On the other hand, it can be argued that the case of the Demon Drummer of Tedworth was not a key turning
point as the level of popular interest, ranging from that of neighbours to King Charles II himself, prompted a
continuation of witchcraft beliefs among the majority. Indeed, the discussion of the events in two widely read
newspapers, ‘Mercurius Publicus’ and ‘The Kingdom’s Intelligencer’, heavily contributed to the notoriety of the
case, while rumours that Drury’s confession to bewitching Mompesson intensified interest; this is best
evidenced through the work of Joseph Glanvill. For example, after visiting the house himself in 1663 and
speaking to eyewitnesses, he proposed to the Royal Society that the study of witchcraft in a rational, scientific
way was achievable; although such a notion was rejected by the institution itself, it is true that many others
favoured his approach and it is through this that he made much of his reputation as a member. However, through
the Royal Society’s approval of Webster’s sceptical response to Glanvill’s work, it may be argued that the
publication of sceptic works served as more significant turning points, in particular Scot’s ‘The Discoverie of
Witchcraft’ in 1584. Indeed, this publication was central in undermining certainties that witchcraft existed and
providing the origins for the work of future authors, such as by proposing that harm by witches was solely done
through natural means, including administering poison; Ady’s ‘A Candle in the Dark’ (1656) essentially served
as a revision of this message, and demonstrated an emphasis on Biblical evidence which in turn influenced
Webster.

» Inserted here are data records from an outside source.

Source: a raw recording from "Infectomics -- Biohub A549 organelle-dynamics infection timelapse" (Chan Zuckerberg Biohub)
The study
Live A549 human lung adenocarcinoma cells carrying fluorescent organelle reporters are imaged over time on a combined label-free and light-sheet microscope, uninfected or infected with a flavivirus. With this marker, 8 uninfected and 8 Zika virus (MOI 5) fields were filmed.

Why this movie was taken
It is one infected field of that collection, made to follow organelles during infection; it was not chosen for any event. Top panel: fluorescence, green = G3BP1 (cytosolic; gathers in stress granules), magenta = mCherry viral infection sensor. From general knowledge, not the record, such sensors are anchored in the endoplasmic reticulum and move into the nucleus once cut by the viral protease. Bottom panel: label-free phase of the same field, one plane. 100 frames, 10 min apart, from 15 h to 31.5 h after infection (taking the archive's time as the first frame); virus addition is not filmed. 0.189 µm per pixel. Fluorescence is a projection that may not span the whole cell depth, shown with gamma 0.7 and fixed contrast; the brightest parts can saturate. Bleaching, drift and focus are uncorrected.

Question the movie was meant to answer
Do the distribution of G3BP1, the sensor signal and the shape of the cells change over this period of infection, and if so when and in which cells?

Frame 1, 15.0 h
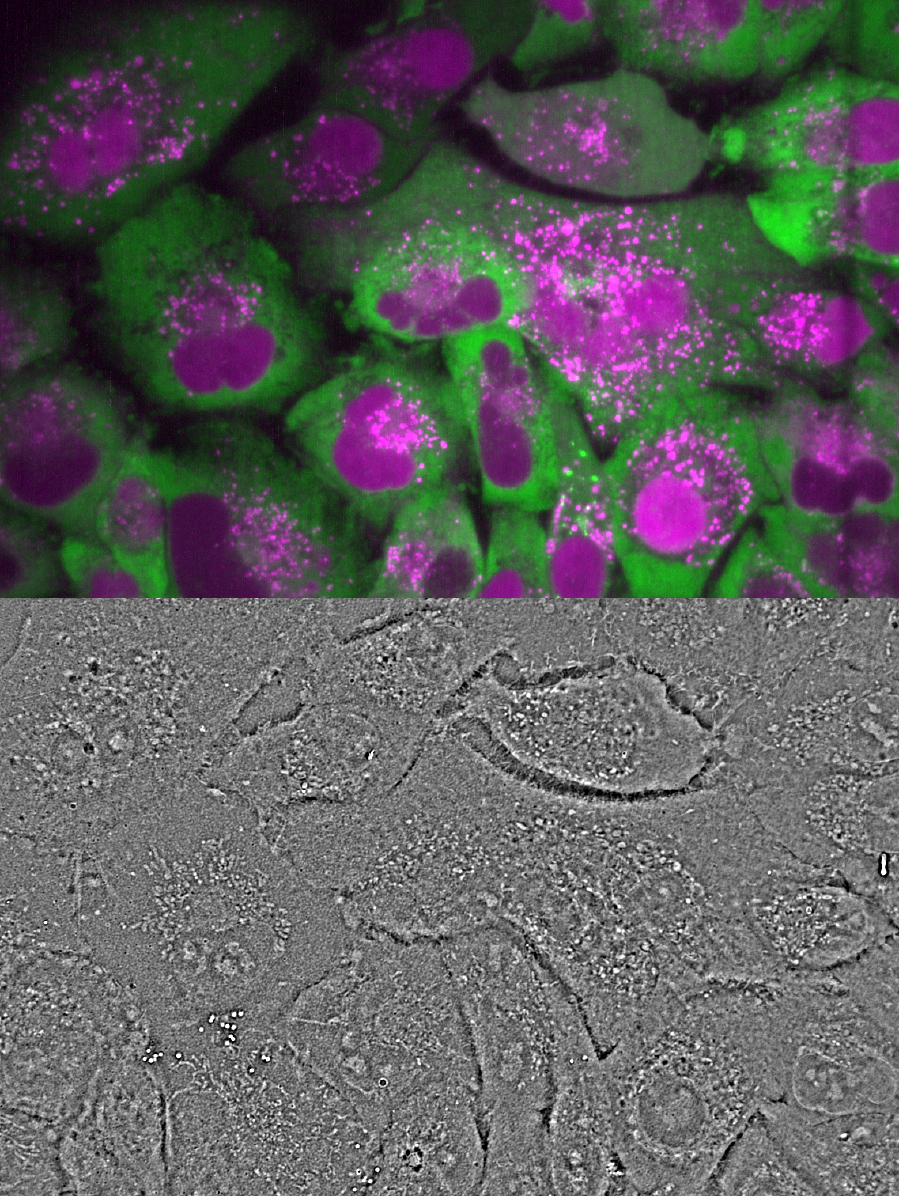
These A549 lung epithelial cells report on two sides of an infection. G3BP1 is an RNA-binding protein that normally stays dispersed in the cytosol. When translation initiation stalls, it condenses with untranslated mRNA into stress granules. Zika virus translates and copies its RNA on remodelled ER membranes, where its NS2B-NS3 protease should cut the sensor and free mCherry to enter the nucleus; a similar ER-anchored reporter moves to nuclei only once the protease is active [PMC9640912]. Zika often suppresses stress granules [PMC6613768], so strong infection need not produce them.

At 15 h most cells are spread and attached, and their G3BP1 is diffuse and largely excluded from nuclei. One narrow cell low in the field holds a few bright G3BP1 foci, which could be stress granules or other aggregates. Sensor already fills many nuclei, most strongly in a round-nucleus cell near those foci. It is scarcely above the cytoplasm in others, such as the spread cell right of the round-nucleus cell, and the raised, pale cell near the top shows no distinct nuclear signal. In two uninfected fields of this collection nuclei stay mostly sensor-poor, so baseline leakage is unlikely to explain the strongly filled ones, and protease activity has probably risen in some cells before others. Perinuclear sensor puncta and lobed nuclei beside a sensor-rich juxtanuclear zone also occur in those uninfected fields, so neither marks infection; the puncta are probably mCherry persisting in lysosomes.

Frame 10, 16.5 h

Furthermore, Scot’s suggestion that many women who genuinely believed they were witches were
suffering from delusions is echoed by Hobbes decades later in ‘Leviathan’ (1651); while Scot’s work may have
lacked influence in the short term due to the extent of censorship enforced by the superstitious James VI, it is
clear that it was fundamental in inspiring later great thinkers who were able to be more openly sceptical and thus
can be perceived as a key turning point in changing attitudes to witchcraft.